Buttigieg’s campaign said it spent the fourth quarter of 2019 hiring its field staff, expanding staff size to more than 500 people and setting up 65 field offices in the early-voting states.
“This quarter, Pete solidified himself as a top tier presidential candidate, not by tapping into the fundraising list or bank account of a sitting senator or someone who had run for president before, but by speaking to voters who for too long have been let down by politicians in Washington and are looking for a better path forward,” campaign manager Mike Schmuhl wrote in a memo Wednesday morning.
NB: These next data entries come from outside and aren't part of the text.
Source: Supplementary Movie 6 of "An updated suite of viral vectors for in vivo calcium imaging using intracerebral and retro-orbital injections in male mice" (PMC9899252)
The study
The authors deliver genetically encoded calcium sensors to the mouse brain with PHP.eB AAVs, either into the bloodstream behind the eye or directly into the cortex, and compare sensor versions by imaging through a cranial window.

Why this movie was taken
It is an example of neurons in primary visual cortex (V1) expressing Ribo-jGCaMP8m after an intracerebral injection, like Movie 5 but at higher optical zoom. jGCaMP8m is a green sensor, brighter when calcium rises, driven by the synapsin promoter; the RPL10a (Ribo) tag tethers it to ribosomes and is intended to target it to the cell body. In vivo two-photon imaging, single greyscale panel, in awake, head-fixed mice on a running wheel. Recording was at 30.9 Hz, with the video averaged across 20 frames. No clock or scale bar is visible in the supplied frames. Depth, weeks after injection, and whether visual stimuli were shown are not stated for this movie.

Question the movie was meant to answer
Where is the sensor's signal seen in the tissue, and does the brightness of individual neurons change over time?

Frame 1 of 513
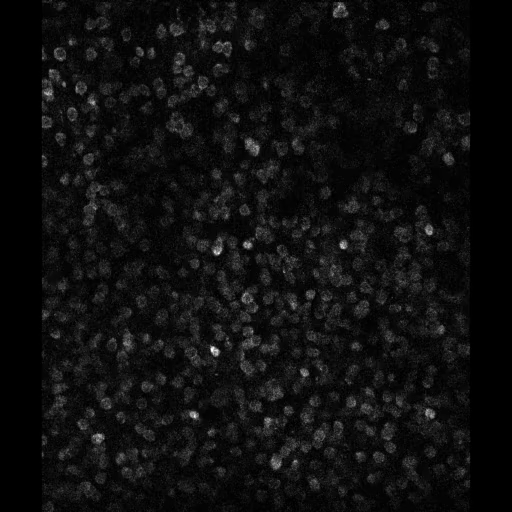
These are cortical neurons in V1 of an awake mouse, hundreds of them making Ribo-jGCaMP8m from the synapsin promoter. When a neuron spikes, voltage-gated channels let calcium into its soma; calcium binds the sensor's calmodulin domain and the linked GFP brightens, until pumps and exchangers clear the calcium and the signal falls. The RPL10a tag ties the sensor to ribosomes, which are concentrated in the cytoplasm of the cell body, so little should reach the axons and dendrites that fill the space between somata.

The frame fits that targeting: signal sits in compact, rounded cell bodies, and many in the close-up are rings around a dimmer centre, as expected if the sensor largely stays out of the nucleus. The surrounding neuropil is dark, with few traceable processes; some larger dark gaps are probably blood vessels.

Most neurons are dim, consistent with low resting calcium, while a scattered few are much brighter. Those few may be firing, but a single frame cannot separate activity from high expression or chronically raised calcium. Only brightness that rises and falls in the same soma will do that, and averaging 20 frames (about 0.65 s) will blend individual spikes into slower changes.

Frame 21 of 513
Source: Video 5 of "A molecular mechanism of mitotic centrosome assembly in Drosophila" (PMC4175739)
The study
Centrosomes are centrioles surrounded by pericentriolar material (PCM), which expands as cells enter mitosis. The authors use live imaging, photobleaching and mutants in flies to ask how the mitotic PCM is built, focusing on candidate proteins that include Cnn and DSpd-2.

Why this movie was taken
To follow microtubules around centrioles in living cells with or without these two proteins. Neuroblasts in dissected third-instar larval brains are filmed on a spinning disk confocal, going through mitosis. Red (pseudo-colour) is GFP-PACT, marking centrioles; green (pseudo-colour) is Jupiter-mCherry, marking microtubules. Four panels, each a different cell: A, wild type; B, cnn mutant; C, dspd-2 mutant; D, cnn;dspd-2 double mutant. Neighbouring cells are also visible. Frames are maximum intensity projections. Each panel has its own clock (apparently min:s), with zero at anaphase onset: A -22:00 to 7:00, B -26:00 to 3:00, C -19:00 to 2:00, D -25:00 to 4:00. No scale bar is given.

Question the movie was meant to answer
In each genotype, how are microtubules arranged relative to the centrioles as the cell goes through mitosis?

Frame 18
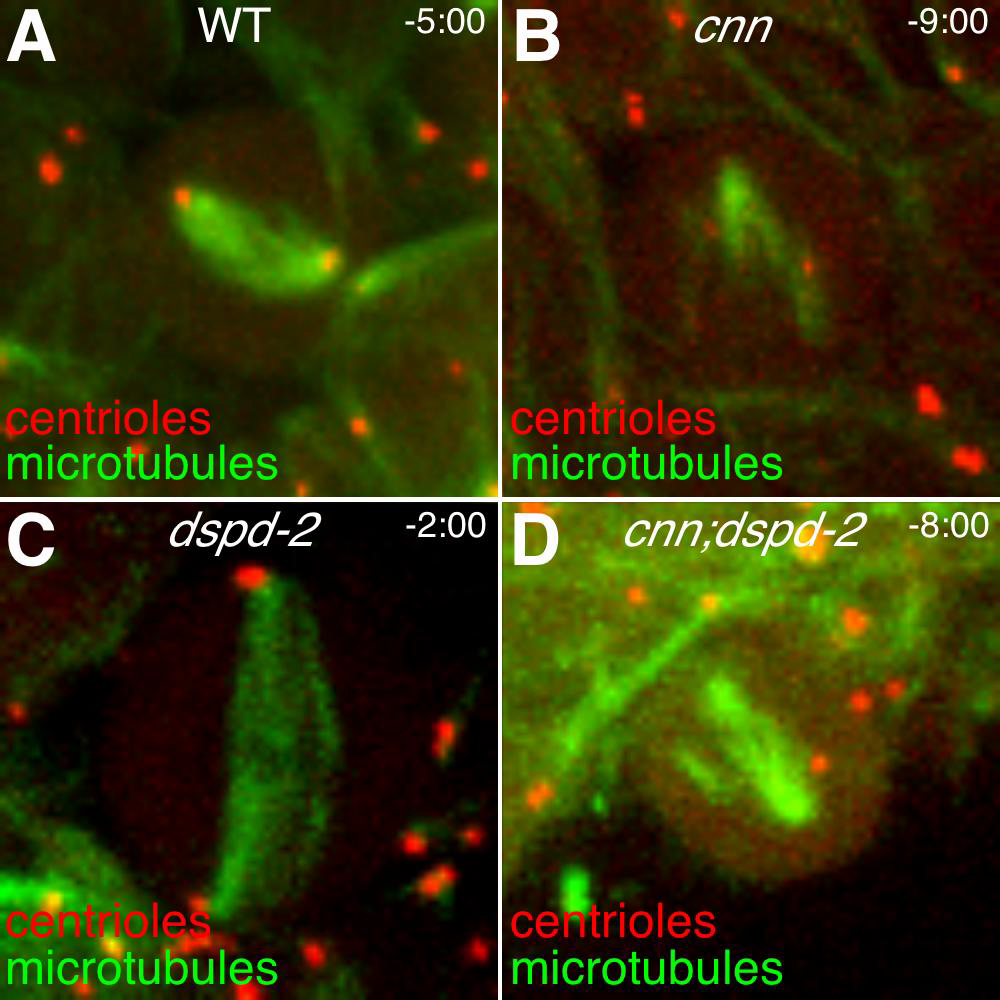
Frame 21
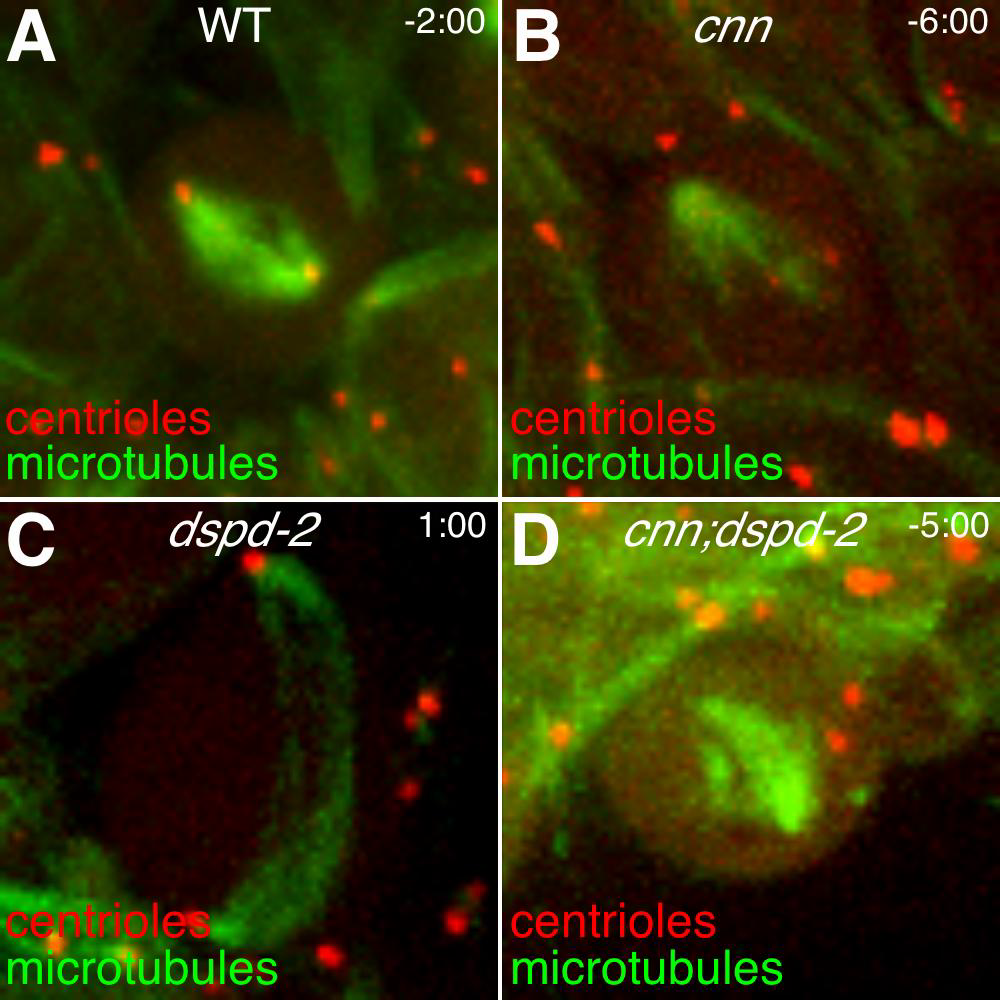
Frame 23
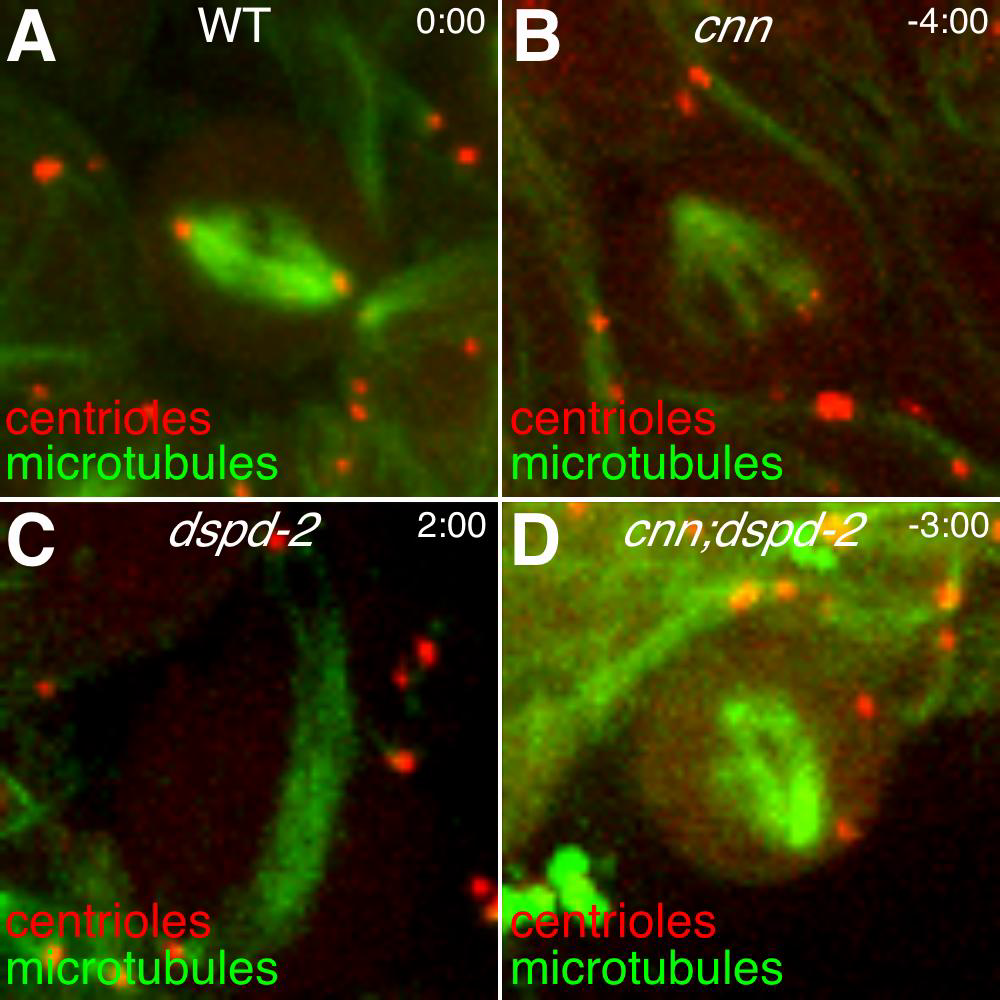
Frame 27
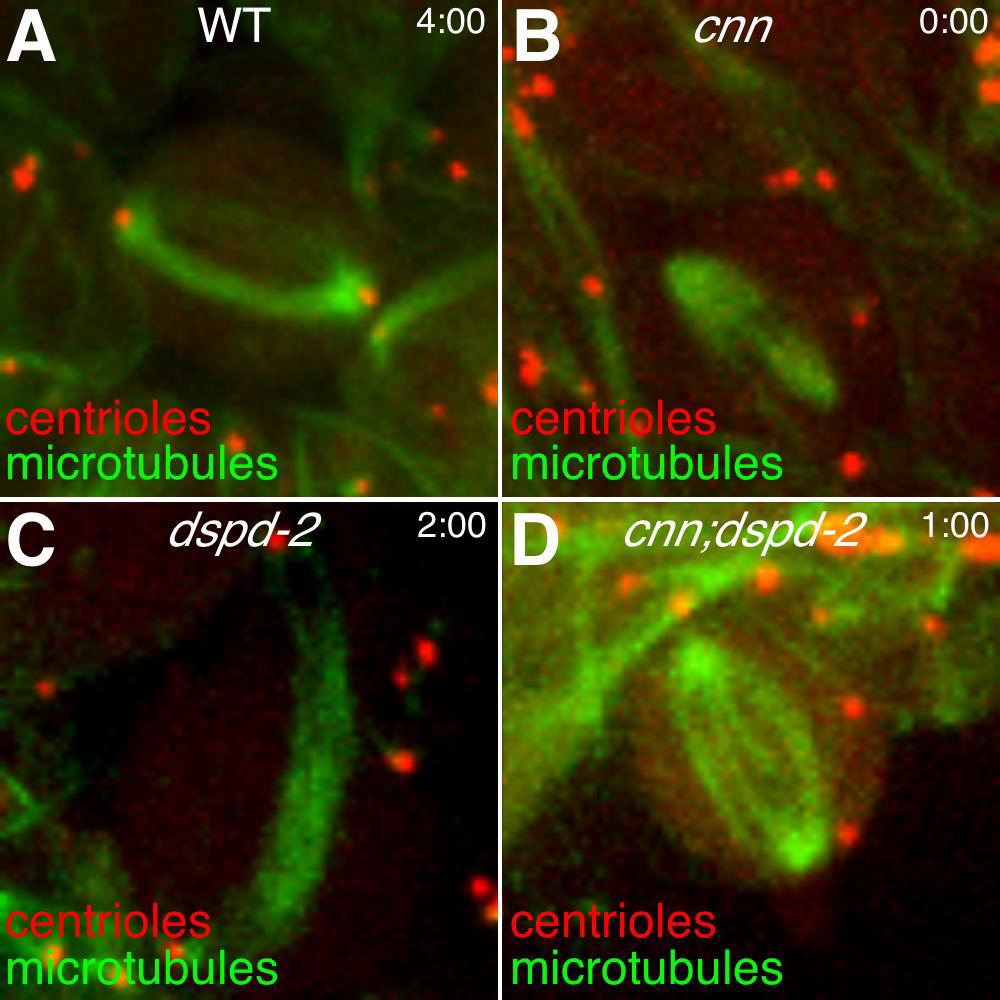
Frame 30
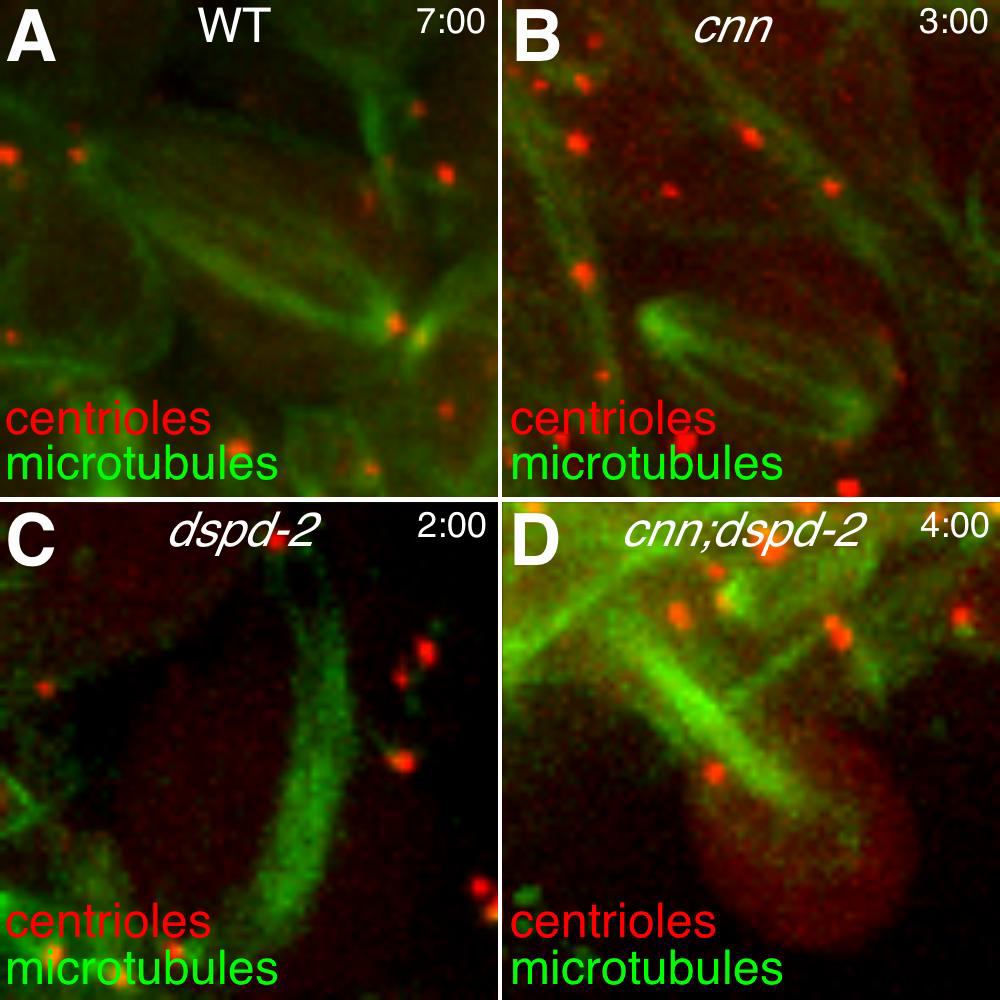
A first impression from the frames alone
A centriole stays beside an acentrosomal pole until anaphase, then moves toward the division plane. Seen in frames: from D -3:00 to 1:00 a PACT dot stays a short, fairly constant distance outside the bright pole for about five frames. From 2:00 to 4:00 dots appear progressively nearer the mid-spindle, ending beside the central rod near the neck, while the poles move the other way. Established: wild-type centrosomes normally travel outward with the poles. Inference: free drift does not easily explain a steady offset followed by equatorward movement. The pole may weakly capture the centriole until anaphase, after which cytoplasmic or cortical flow, or plus-end transport on midzone microtubules, could carry it to the furrow. Dot identity between 1:00 and 2:00 is uncertain because a second dot lies on the same flank.

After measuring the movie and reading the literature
Loose centriole passes spindle pole, then nears furrow
In one dividing fly brain cell lacking two centrosome proteins, a centriole with no visible microtubules sits beside a spindle pole for about five minutes and then, as the cell divides, a centriole that is probably the same one ends up near the cleavage site; what moves it was not tested.

In fly neuroblasts lacking both Cnn and DSpd-2, centrioles have no mitotic pericentriolar material and organise no visible microtubules. The first reader saw one such centriole beside a spindle pole before anaphase and nearer the division plane afterwards. All of this concerns one centriole in one cell. No test of attachment, flow or motors is possible from the movie.

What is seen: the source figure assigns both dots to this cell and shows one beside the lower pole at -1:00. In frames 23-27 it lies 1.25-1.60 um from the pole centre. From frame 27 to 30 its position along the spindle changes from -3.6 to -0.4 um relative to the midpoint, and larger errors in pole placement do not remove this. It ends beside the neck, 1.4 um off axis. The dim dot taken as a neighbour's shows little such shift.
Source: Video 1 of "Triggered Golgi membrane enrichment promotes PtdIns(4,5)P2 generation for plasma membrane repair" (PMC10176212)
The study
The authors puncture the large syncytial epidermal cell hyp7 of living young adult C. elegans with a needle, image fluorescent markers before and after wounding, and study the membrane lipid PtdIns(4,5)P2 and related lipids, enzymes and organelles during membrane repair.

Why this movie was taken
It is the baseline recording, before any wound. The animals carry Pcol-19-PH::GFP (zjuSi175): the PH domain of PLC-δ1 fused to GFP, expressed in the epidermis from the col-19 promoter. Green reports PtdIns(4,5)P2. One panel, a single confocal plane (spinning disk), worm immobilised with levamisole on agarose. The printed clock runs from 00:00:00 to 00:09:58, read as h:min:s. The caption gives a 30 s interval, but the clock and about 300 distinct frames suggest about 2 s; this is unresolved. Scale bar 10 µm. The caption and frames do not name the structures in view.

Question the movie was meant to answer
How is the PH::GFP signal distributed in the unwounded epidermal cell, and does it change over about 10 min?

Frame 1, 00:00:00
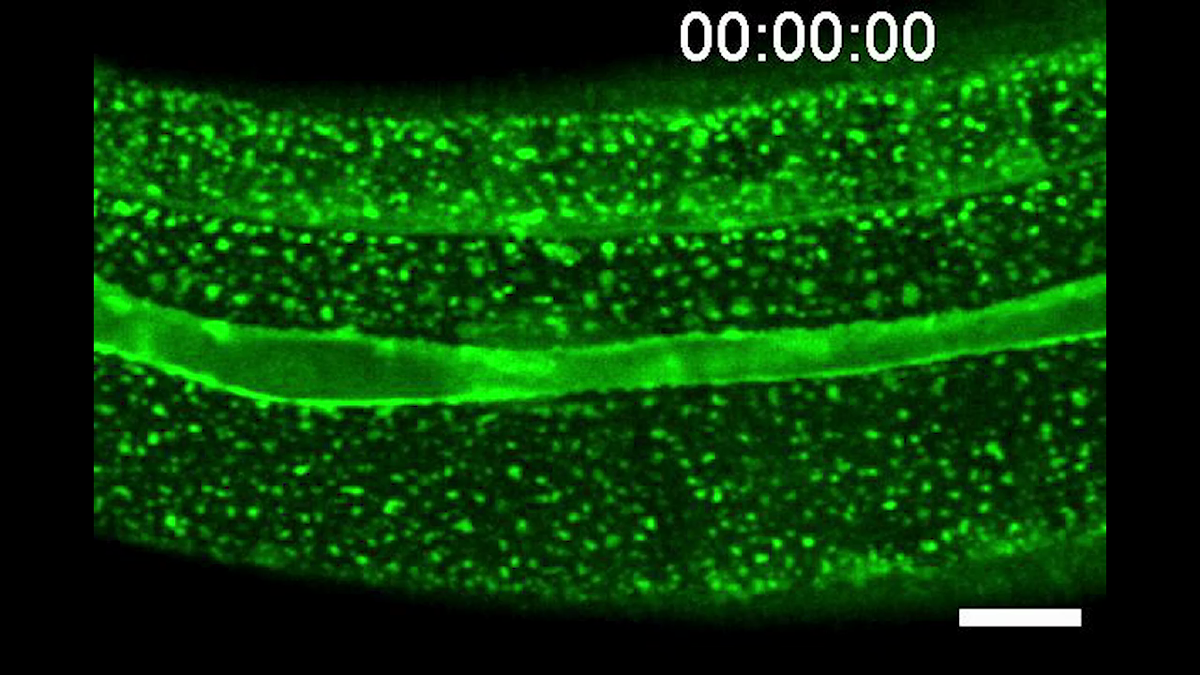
The epidermis of this young adult is largely one giant syncytium, hyp7, which secretes the cuticle from its apical membrane and contacts body-wall muscle across its thin basal regions. Its plasma membrane maintains PtdIns(4,5)P2 on the cytosolic leaflet through continual lipid kinase and phosphatase activity; in other cells this lipid anchors actin regulators and supports endocytosis and exocytosis. PH::GFP binds its headgroup, so local signal reports accessible lipid, although extra membrane from folds and unbound cytosolic probe also contribute. The study will ask how this lipid system responds when a needle breaches the membrane; this recording supplies the resting state.

Here the intact epidermis holds the probe in many discrete puncta over a dimmer background, across the territory on both sides of a continuous longitudinal band. That band is probably the seam syncytium, with hyp7 flanking it: its sharp, bright edges fit lateral membranes seen edge-on, and its diffuse interior fits cytosolic probe or membrane grazing the focal plane. A fainter line parallel to it, with more diffuse signal on one side, may mark the edge of a muscle quadrant. The puncta could be membrane folds, PtdIns(4,5)P2-rich domains or endocytic structures; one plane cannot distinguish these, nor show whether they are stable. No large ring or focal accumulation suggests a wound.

These impressive numbers come at the end of a quarter in which Buttigieg has finally seemed to see the same success in the polls that he was seeing in fundraising. While the now-former Mayor of South Bend, Indiana raised $7 million in the first quarter of the year, an impressive $24.8 million in the second quarter, and $19.1 million in the third quarter, he remained stuck in the middle of the pack in most state and national polling behind candidates such as former Vice-President Biden and Senators Elizabeth Warren and Bernie Sander in polling itself. Now, with just about a month to go until voting starts in the early states, he finds himself surging at what could be just the right time to turn him into a serious contender heading into Super Tuesday.
Here’s a sample of where Buttigieg stands based on polling released prior to the holidays:
- In the RealClearPolitics national average, for example, Buttigieg stands at an average of 8.3%, measurably higher than where he was for the better part of the year.
- In Iowa, where the caucuses are just 32 days away, Buttigieg has surged significantly to the point where he now stands in first place with an average of 22.0%, followed by Bernie Sanders at 20%, Joe Biden at 18.8%, Elizabeth Warren at 18.8%, Minnesota Senator Amy Klobuchar at 6.3%, and all other candidates under 3%.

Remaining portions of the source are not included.